#### Information provided
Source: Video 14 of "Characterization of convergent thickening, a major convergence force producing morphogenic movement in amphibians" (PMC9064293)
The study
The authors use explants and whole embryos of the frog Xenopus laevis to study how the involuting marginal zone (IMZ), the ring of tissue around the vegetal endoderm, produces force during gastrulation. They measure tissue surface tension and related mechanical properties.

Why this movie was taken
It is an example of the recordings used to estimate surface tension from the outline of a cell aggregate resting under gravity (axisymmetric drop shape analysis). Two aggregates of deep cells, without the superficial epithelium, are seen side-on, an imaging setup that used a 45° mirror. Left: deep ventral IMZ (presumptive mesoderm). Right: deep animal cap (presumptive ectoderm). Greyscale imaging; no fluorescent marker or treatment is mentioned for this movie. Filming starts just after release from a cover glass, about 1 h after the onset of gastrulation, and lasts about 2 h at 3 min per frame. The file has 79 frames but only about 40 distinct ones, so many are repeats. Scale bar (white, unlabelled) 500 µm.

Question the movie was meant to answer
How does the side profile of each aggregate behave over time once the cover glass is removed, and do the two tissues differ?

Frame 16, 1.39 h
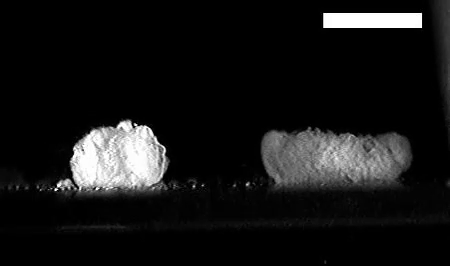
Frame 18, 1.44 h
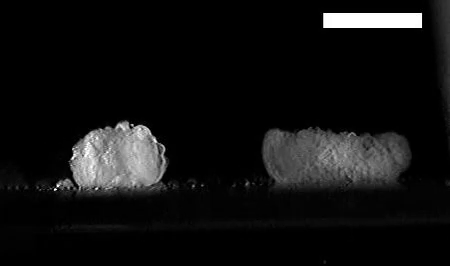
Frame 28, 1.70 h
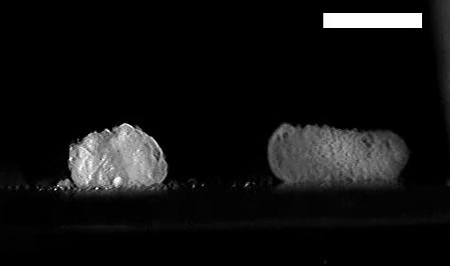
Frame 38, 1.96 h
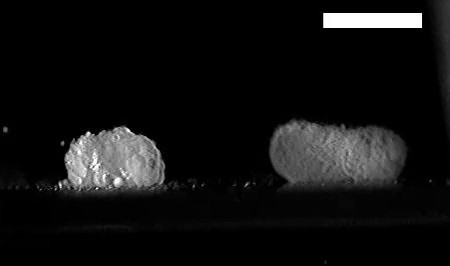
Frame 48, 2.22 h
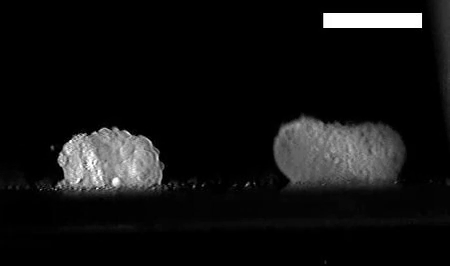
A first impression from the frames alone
Mesoderm rounds up, then partly flattens and widens again. Seen: the mesoderm narrows from about 660 to 490 µm by 1.39 h, then widens to about 530 µm by 2.48 h while its top falls from about 320 to 295 µm. The ectoderm keeps narrowing and rising over the same period. Known: a viscous drop with constant tension and density, released from a flatter state, should approach its final profile without reversing. Inference: the tension may fall with time, spreading on the floor may increase, or an elastic overshoot and slumping of an uneven mass may relax. For the tension measurement, the apparent tension of this tissue would depend on when the profile is read.

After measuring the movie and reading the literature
Frog mesoderm clump rounds up, then slumps sideways
One clump of frog mesoderm cells rounded up for about half an hour and then sagged and widened by about 6%, but it shifted and turned to one side while doing so, so the reversal is not good evidence that its surface tension fell.

This concerns one mesoderm aggregate (1 of 1), seen from one side. A second view and replicates do not exist in the material, so the cause stays untested.

After the cover glass is lifted, both clumps should pull in and rise under their own surface tension. The ectoderm does so throughout: its width goes from 867 to 638 µm. The ventral mesoderm rounds faster, to about 499 µm at 1.4-1.67 h, then widens to about 529 µm while its central height falls from 311 to 289 µm. The change is several times the frame-to-frame scatter, holds with two thresholds, and does not coincide with the brightness step or stage shift. The observation is confirmed; most of it happens between 1.67 and 2.2 h.

The way it happens matters. A drop losing tension should sag evenly to both sides. Here, at 13 of 13 heights, the left edge moves out by 49-67 µm while the right edge also moves left, by 9-51 µm; in the ectoderm both edges move inwards. Floor debris stays put. Nearly all reliable surface tracks go left (34 of 36, 71 of 71, 68 of 71) and down, faster high on the clump than low. The images show a high right shoulder that levels out leftwards. My reading, at about 60%, is that an uneven clump shifts, leans and turns after rounding. Local attachment to the floor, or uptake of loose cells on the left, may contribute.

Some results do not fit neatly. The surface keeps moving after the outline has levelled off, so that motion need not be what widened it. Height falls, which spin about a vertical axis cannot give. Young-Laplace fits give an apparent tension about twofold lower after 1.8 h, with small residuals. That agrees with the reader's point that, for this clump, apparent tension depends on when it is read. But the fit assumes axial symmetry, which fails here, so a true fall in tension is not shown. Of the reader's options, slumping of an uneven mass fits best.

The paper describes the movie as rounding up. Figure 5I plots mean ventral tension rising between G+1 and G+2 h, n = 4-6, without individual traces; a mean does not exclude an exception. The authors already prefer plate compression to this method. I found no mention of the reversal, but Methods lay beyond the readable text. None of three other side-view movies shows naked mesoderm. The finding is chiefly a caution about single-view tension measurements.

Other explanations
1. More adhesion to the floor on the left, or re-incorporation of loose cells there (0.2). For: contact width rises from 422 ± 6 to 495 ± 9 µm; left contact edge goes from x=75 back to 59 px. Against: part of the jump at frames 29-31 is the outline merging with the loose pile; the right contact edge does not spread and later retreats. It may act together with slumping.
2. Fall in tissue surface tension (0.12). For: Young-Laplace fits give density difference × g / tension of 21-32 per mm² at frames 21-27 and 47-77 from frame 33 on, an apparent tension about twofold lower, with fit residuals of only 6-9 µm. This measurement goes against my reading, and the residuals alone do not reveal the asymmetry. Against: the fit needs axial symmetry; the authors' mean for ventral IMZ rises from G+1 to G+2 h. A mean rise does not exclude a fall in one aggregate.
3. Elastic overshoot (0.05): the authors note solid-like behaviour at high strain; one-sided shift and continuing flow are not predicted.
4. Imaging artefact (0.03): checked and excluded as main cause.

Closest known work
Nearest opened: PMC9064293, the source. Same assay and movie; reports a mean rise in tension. Left as new: this example clump widens again after rounding, asymmetrically, over G+1.67 to 2.2 h.
PMC11285874 (opened at passages): adherent cell aggregates on patterned gels have internal flows; its drop model assumes axial symmetry and says real flow has asymmetric contributions. Different cells and an adhesive substrate.
PMC6994656 (opened at passages): Xenopus deep-ectoderm aggregates compact and re-epithelialise; no side profiles of mesoderm in the passages read.
Not opened, abstract only: PMC9468677 (aggregates flattened magnetically), PMC3563668 (contractility sets tension and viscosity), PMC5450835 (osmolarity and tissue tension in zebrafish). David et al. 2009/2014 and Luu et al. 2011, cited by the source for ADSA, were not found by my searches and not read; they may discuss asymmetric aggregates.

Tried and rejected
Threshold artefact from the brightness step: rejected, two thresholds agree. Stage shift at frames 57-59: real, about 1.5 px, but after the change. Pure spin about a vertical axis: insufficient, since height falls. Outline roughening as a sign of lost cohesion: no clear trend. Long surface tracks in a check had low correlations (down to 0.23); replaced by shorter forward-backward checked tracks in a check. Ectoderm drop fits had residuals of about 20 µm on a flat slab and were not used; a check ran out of time after frame 25. Absolute tension was not computed, as the density difference was not available to me.
########
Problem to work on: In the records above, find each line that mentions the word "force", and copy it.

Your response:
Source: Video 14 of "Characterization of convergent thickening, a major convergence force producing morphogenic movement in amphibians" (PMC9064293)
The authors use explants and whole embryos of the frog Xenopus laevis to study how the involuting marginal zone (IMZ), the ring of tissue around the vegetal endoderm, produces force during gastrulation. They measure tissue surface tension and related mechanical properties.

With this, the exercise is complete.